Senate Passes Agriculture
Bill
The
Associated Press
Oct. 25, 2001
WASHINGTON –– The Senate voted 91-5 Thursday to
pass a $73.9 billion spending bill that is slightly less than President Bush
requested for agriculture, nutrition programs and the Food and Drug
Administration.
Roughly half the bill's total for fiscal year 2002, about $35.8 billion,
goes for feeding programs such as food stamps and child nutrition. The overall
level is $78 million below the president's request but is $870 million above
the 2001 spending level, not counting a $3.6 billion emergency farm package.
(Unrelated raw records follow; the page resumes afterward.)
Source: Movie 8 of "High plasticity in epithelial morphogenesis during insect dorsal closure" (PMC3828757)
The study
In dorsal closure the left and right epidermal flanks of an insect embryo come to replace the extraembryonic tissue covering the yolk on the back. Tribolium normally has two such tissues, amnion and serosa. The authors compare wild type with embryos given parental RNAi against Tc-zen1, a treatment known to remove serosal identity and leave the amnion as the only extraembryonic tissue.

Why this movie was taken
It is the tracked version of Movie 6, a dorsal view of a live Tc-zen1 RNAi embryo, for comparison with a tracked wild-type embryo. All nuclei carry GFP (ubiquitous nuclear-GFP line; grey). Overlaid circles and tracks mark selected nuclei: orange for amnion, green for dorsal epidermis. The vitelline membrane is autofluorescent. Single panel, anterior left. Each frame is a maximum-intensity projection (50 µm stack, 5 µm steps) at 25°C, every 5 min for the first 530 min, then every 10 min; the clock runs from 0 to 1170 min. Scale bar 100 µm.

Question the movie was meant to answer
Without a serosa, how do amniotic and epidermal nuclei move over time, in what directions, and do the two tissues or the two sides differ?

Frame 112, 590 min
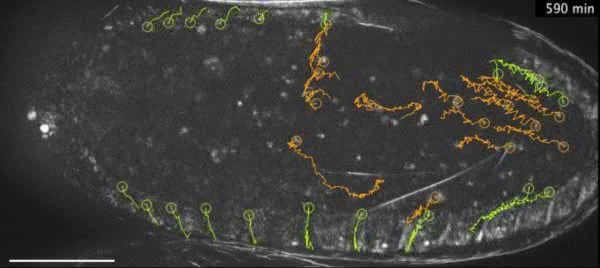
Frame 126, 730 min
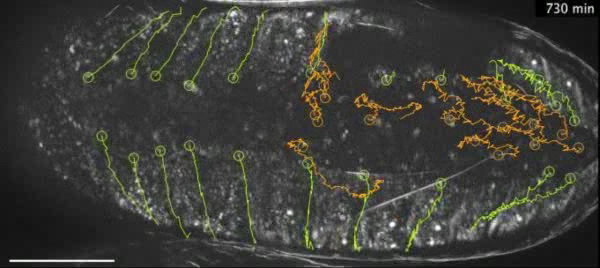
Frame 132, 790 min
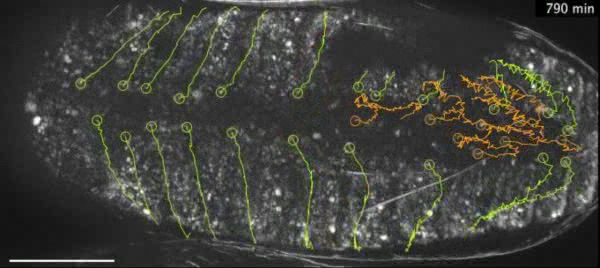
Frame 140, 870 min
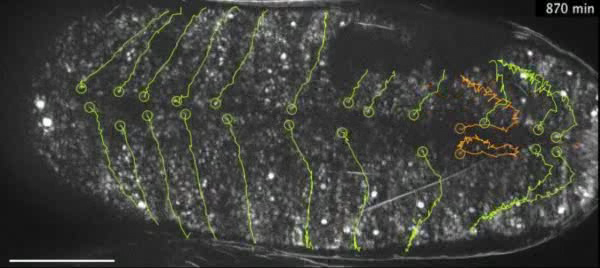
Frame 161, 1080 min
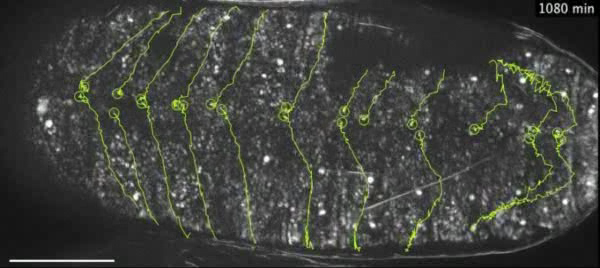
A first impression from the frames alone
Mid-body epidermis turns headward at the same time as the posterior amnion reverses. Seen: several epidermal tracks on this flank run almost straight toward the midline, or tailward, until about 730 min, then bend headward together. By eye they gain about 10-15 µm headward from 730 to 790 min and little more than that by 870 min. Tracks on the other flank also keep a headward component. This is the interval in which the notes report the amniotic reversal (17-29 µm), but the notes compared it with epidermis beside the abdomen, which moved only about 5-7 µm. Inference: a good part of the amniotic reversal may be shared with neighbouring epidermis, so it may reflect a body-wide longitudinal shift, or the amnion pulling the flank, and not an independent withdrawal. This weakens the earlier claim that carriage by the embryo cannot contribute.

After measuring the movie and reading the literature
Whole back shifts headward; posterior amnion starts earlier
Late in closure of one beetle embryo's back, skin and the remaining amnion shift headward together, as the authors already reported, but in this embryo 8 of 9 tracked amnion nuclei were already moving headward while the skin at the tail still moved tailward.

Late in dorsal closure the flanks of this serosa-less embryo stop converging straight across the back and bend headward. The first reader saw this by eye and suspected that the posterior amnion's reversal is partly the same motion. The bend is real: from 730 to 790 min, 3 of 3 lower mid-body tracks gain 11-14 µm, 3 of 3 upper tracks 10-17, and 4 of 4 tail tracks 5-8. In one interval, 750-760 min, 8 of 8 amnion and 10 of 10 neighbouring epidermal tracks step headward by 3-8 µm while the vitelline membrane stays still.

The interpretation holds in part. Subtracting epidermis at the same axial position removes 85% of the amnion's 730-790 displacement at mid-body, about 70% further back, half near x=500 and a third at the tail. Carriage therefore contributes. Against full independence, three of eight amnion tracks stay within 3 µm of the faster flank in that window.

'At the same time' is wrong for the posterior. From 690 to 750 min, 8 of 9 amnion tracks move headward by more than 3 µm, against 3 of 9 epidermal tracks and 0 of 4 at the tail. Seven of nine exceed the faster flank by more than 9 µm. The exceptions are o1, which moves with mid-body flank, and o9, which moves with the tail. The three early epidermal tracks are all mid-body. An earlier version mis-linked two circles; this is corrected.

Other embryos support the shared shift better than the lead. Wild-type flanks bend headward by about 8-19 µm, but only 1 of 3 wild-type amnion tracks leads, and a wild-type tail epidermal track also moves early. A lateral Tc-zen1 embryo shows a weak turn at its end. The lead is thus a one-embryo result.

The paper already reports the observation. Fig. 4 is titled for 'a global anteriorward shift', and 4E marks this bend on this flank. Fig. 2G3 draws the amnion's reversal. The text names embryonic flexure as the cause. All seven figures and Fig. S1 were viewed; I found no comparison of the two tissues' axial timing.

Seen: shared step, early amnion motion. Untested: flexure as cause, amniotic contraction, and whether the amnion pulls the flank, which needs ablation. Verdict: confirmed, in the source paper; shared motion right in part. Test: blind tracking of both tissues in several Tc-zen1 and wild-type embryos.

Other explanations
(a) Shared shift explains all of the amniotic reversal: about 10%. For: the 750-760 step is 80-127% shared in 7 of 8, and o1, o2, o4 are within 3 µm of the faster flank over 730-790. Against: 690-750, when 7 of 9 exceed the faster flank by >9 µm.
(b) Amnion pulls the flank headward: possible contributor, about 20%. For: amnion leads, and mid-body flank creeps early. Against: gB8 and 4 of 4 tail tracks did not follow for an hour; the step reaches anterior flanks within one frame. The deciding test (cutting or releasing the amnion) cannot be run on a movie.
(c) Stage drift: <3%, membrane static. Slow whole-embryo slide inside the membrane is not separable from a postural shift here.
(d) Projection: foreshortening on the curved tail biases µm values there (about 30% as a modest bias) and could make tail epidermis look slower than midline amnion. It would not reverse its sign.
(e) Twitch at 750-760: about 5-10%; displacement is retained to 870 min.

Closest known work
PMC3828757 (source, opened): nearest. Same embryo, same bend, same amniotic reversal, cause proposed. Left over: numbers for the shared fraction and the order of the turn at the posterior, in one embryo.
PMC4786423 (opened, passages): Tribolium amnion/serosa withdrawal, serosa as motive force; no axial comparison of amnion and epidermis found.
PMC11274815 (opened, passages): Tc-zen1 knockdown series with dorsal-closure movies; no axial comparison found.
PMC5851697, PMC9148979: search listing only, not opened; about which tissue pulls in flies.

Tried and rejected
Automatic backward tracking locked onto static trails, replaced by anchored tracking (13), itself corrected for o3/o7 (37). Pairwise membrane registration (14) replaced by template (18). Block matching on Movie 6 passed a 2-px control but failed near static streaks (12). WT automatic seeds often sat on trails (22, 26), and the ring score for the WT midline nucleus was captured by its trail; it was read by eye and from anchors (39). The first-version claim that gB8, tail-most amnion and tail epidermis turn alike, and that the WT amnion supports the lead, was narrowed. Movie 5 block matching: slight tailward drift until about 376 min, then +4 px headward mid-body in the last 32 min but 0 and -2 at the tail points; correlations 0.45-0.8 in the fast phase (32).

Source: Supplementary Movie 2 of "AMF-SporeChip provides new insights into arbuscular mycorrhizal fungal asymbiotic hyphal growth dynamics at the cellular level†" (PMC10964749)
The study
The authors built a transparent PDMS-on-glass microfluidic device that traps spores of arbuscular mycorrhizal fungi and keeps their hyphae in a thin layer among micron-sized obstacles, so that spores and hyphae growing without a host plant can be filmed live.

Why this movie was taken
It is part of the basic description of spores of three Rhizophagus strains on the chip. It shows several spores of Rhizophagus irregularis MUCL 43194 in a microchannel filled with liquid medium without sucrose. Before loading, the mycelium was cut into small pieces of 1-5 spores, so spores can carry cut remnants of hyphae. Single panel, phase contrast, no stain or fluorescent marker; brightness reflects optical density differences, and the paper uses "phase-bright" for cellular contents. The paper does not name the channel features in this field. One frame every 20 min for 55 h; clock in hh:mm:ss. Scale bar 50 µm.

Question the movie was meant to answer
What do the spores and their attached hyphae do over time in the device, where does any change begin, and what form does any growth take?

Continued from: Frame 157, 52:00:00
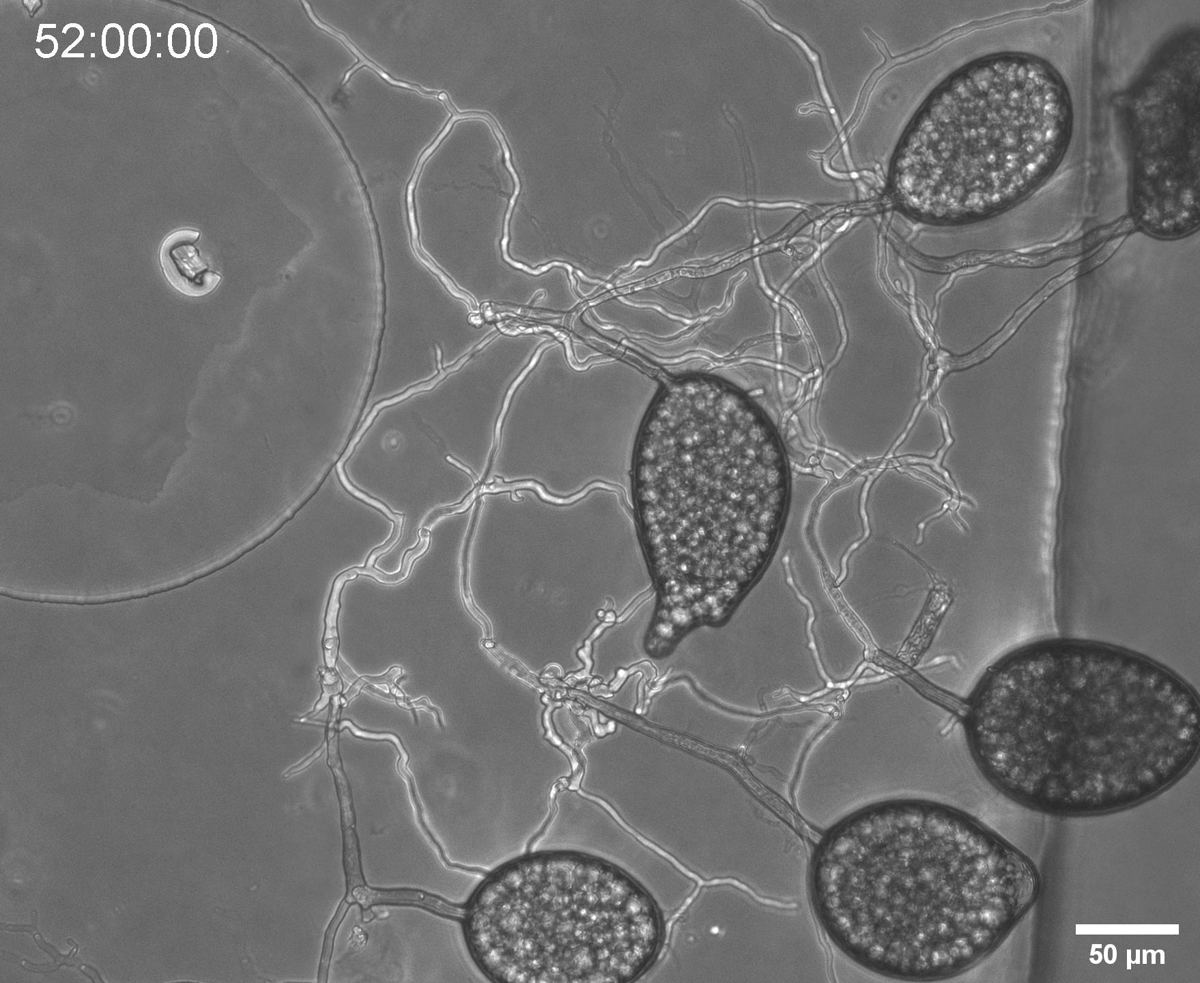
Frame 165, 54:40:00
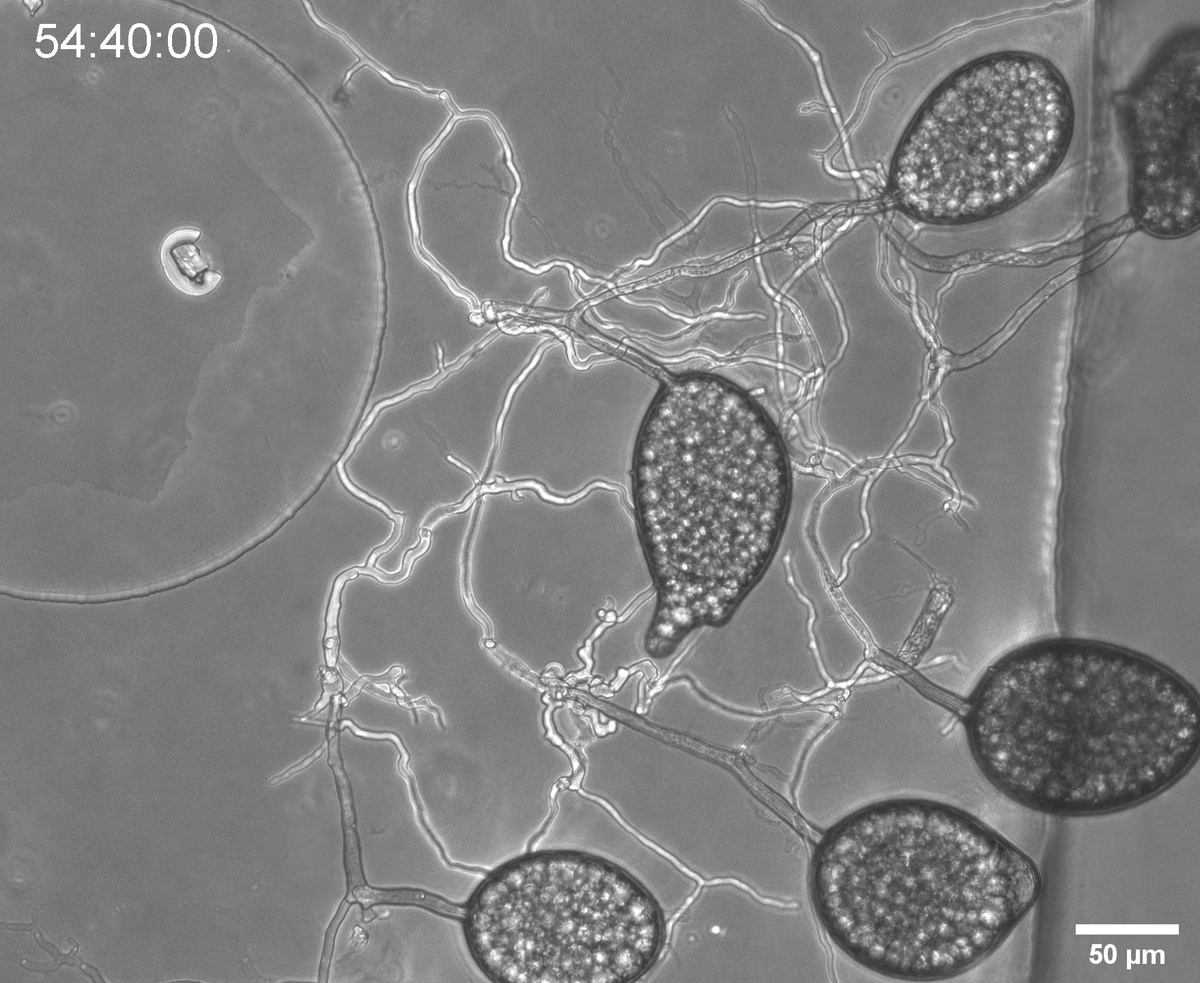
The fungus keeps exploring through young apices set behind its old explorers, even late in a long starvation. The thin, straight hypha from the knobbly cluster extends by about 25 µm, passing the central spore's protrusion to reach that spore's shoulder; overlap hides whether it touches the wall. The hypha from the shared hypha's loop, having crossed the knobbly hypha beside the stalk, adds about 25 µm beyond it, nearly all by 54:00, and then slows. The upturned knobbly tip it crossed holds still. The outgrowth below the lower-left spore's wound gains about 7 µm, confirming that its earlier tiny gain was probably real.

At the end of the edge spore's network, retraction spreads to two prongs. One empties between 52:00 and 52:40, leaving a faint outline beyond a bright globule at its base, and a neighbour darkens by 54:00. A third prong beside them stays bright, so defocus does not explain it. The two earlier emptied branches neither refill nor collapse.

The spores remain packed with globules, so visible reserve still seems ample; the fungus is probably shifting cytoplasm among tips rather than starving.

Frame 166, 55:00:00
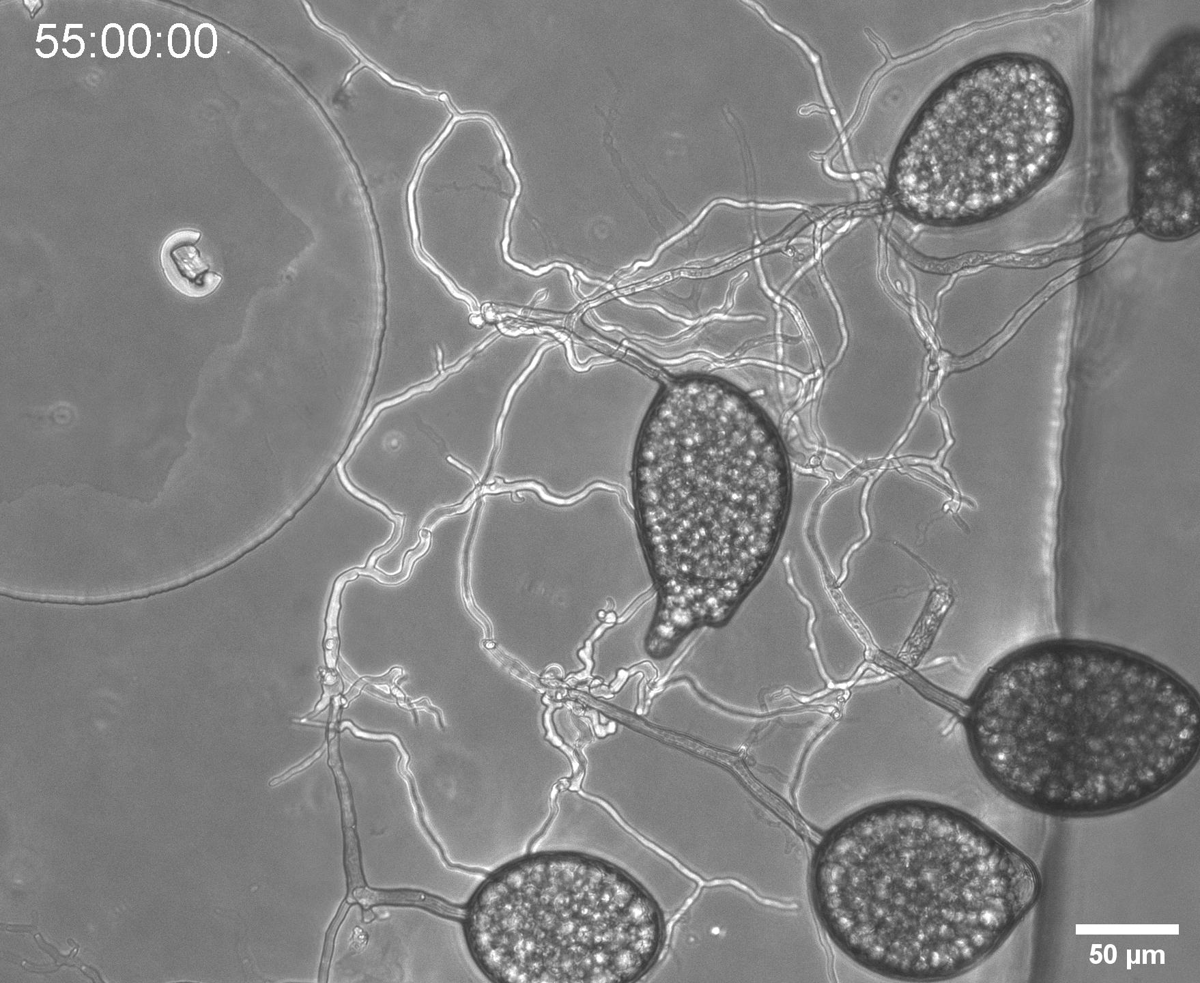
The fungus ends the movie with no measurable advance in these 20 min. Its young apices, including the hypha that crossed the knobbly one beside the central spore's stalk, the thin hypha at that spore's shoulder and the outgrowth below the lower-left spore's wound, hold their places to within about 1 µm. Growth slower than 0.1 µm/min cannot be told from a stop. The retracted branches and the emptied prongs of the edge network stay empty, and the first branch keeps a sharp boundary at its bright base, consistent with a sealed septum that is not resolved here. Small differences in the central spore's globule pattern could be internal movement or refocusing.

After 55 h the spores still look packed with globules, so visible reserves have not run out, although phase contrast would miss a modest loss of lipid. Across the movie, growth arose from existing hyphae and their cut ends, with no clear new opening through a spore wall.

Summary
Each *Rhizophagus* spore is one large, lipid-packed, multinucleate cell that feeds hyphal tips through its old subtending hypha. Without host or sucrose, growth presumably runs on these reserves. The lower edge spore's hypha was already regrowing at the start, at about 0.5 µm/min until about 03:40; its tip nearly stopped from about 04:40, and side branches then wove a network with neighbouring spores. In the central, lower-left and lower spores, bright contents first cleared along the old hypha from spore to wound, at roughly 0.1-0.2 µm/min, ending by about 08:20 to 13:20. Their cut ends then regrew, from about 13:20, 14:20 and 20:00. From 27:20 to 45:20 these fragments sent out explorers that paused, restarted, bent around obstacles, and crossed or stopped at other hyphae. Later growth came from fewer, mostly slower young apices (about 0.1-0.35 µm/min), almost to the end. Two stalled branches lost their contents at 45:00-45:40 and about 48:40-49:20, and two short prongs by 54:00, leaving standing wall outlines. The spores still looked full at 55:00, although phase contrast would miss modest lipid loss.

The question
The spores stay in place and look full, while their attached hyphae regrow. Change begins in old subtending hyphae: their contents move toward the wound, and then several new apices open at or behind the cut end. There is no clear new opening through a spore wall, and the central spore's protrusion stays unchanged. Growth takes the form of curving, tip-extending hyphae with repeated side branching, pauses, local retraction and a linked-looking network. The movie answers where and in what form clearly: compare 00:00, 10:40 and 17:40 for discharge and first buds, 24:40, 38:20 and 43:40 for growth, and 45:40 and 51:40 for retraction. It answers only partly whether contacts are fusions, since shared cytoplasm is not directly visible, and some hyphae leave the field.

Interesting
1. Directed discharge precedes regrowth in all three initially idle fragments, but the gap between them ranges from about 1 h to 8 h or more. Clearing old contents may free the wound for a new apex. The order is clear, the cause a guess; label lipid, nuclei and apical vesicles, and laser-cut many hyphae at known times.

2. Stalled branches empty from tip to base within an hour, about 1 µm/min in the upright branch, while young apices grow elsewhere and spores stay full. Cytoplasm may be reallocated locally rather than withdrawn through starvation. I am confident of the emptying, but not of the transfer; track lipid and nuclei, and stain walls for septa.

3. A tip can rest on another hypha for hours and then grow on: the upright tip waited about 6.5 h on the shared hypha. Attempted fusion, a weakened apex or a blocked path could each explain this. The wait is clear, its cause unknown; test continuity during the wait by dye transfer or photobleaching.

The legislation provides $108 million more than last year for conservation
programs in the Agriculture Department, $800 million more for farm credit and
$20.5 million more for food safety.
By a 50-45 vote, the Senate effectively turned back an amendment by Sen. Tom
Harkin, D-Iowa, that would have given the Agriculture Department greater
ability to set and enforce rules requiring meat processing plants to reduce
contamination pathogens such as salmonella. An identical amendment failed by
one vote last year.
The legislation now goes into a conference committee to work out differences
with the House, which passed its $74.3 billion version on July 11. The House
bill includes several contentious issues not addressed by the Senate, including
a "drug reimportation" amendment that would allow people to buy
U.S.-made prescription drugs from abroad by mail and other means.
With Congress having completed just two of the 13 annual spending bills for
the new fiscal year, both the House and Senate voted without dissent Thursday
to let federal agencies continue functioning through Nov. 16. The temporary
spending measure is the fourth one since fiscal 2002 began Oct. 1.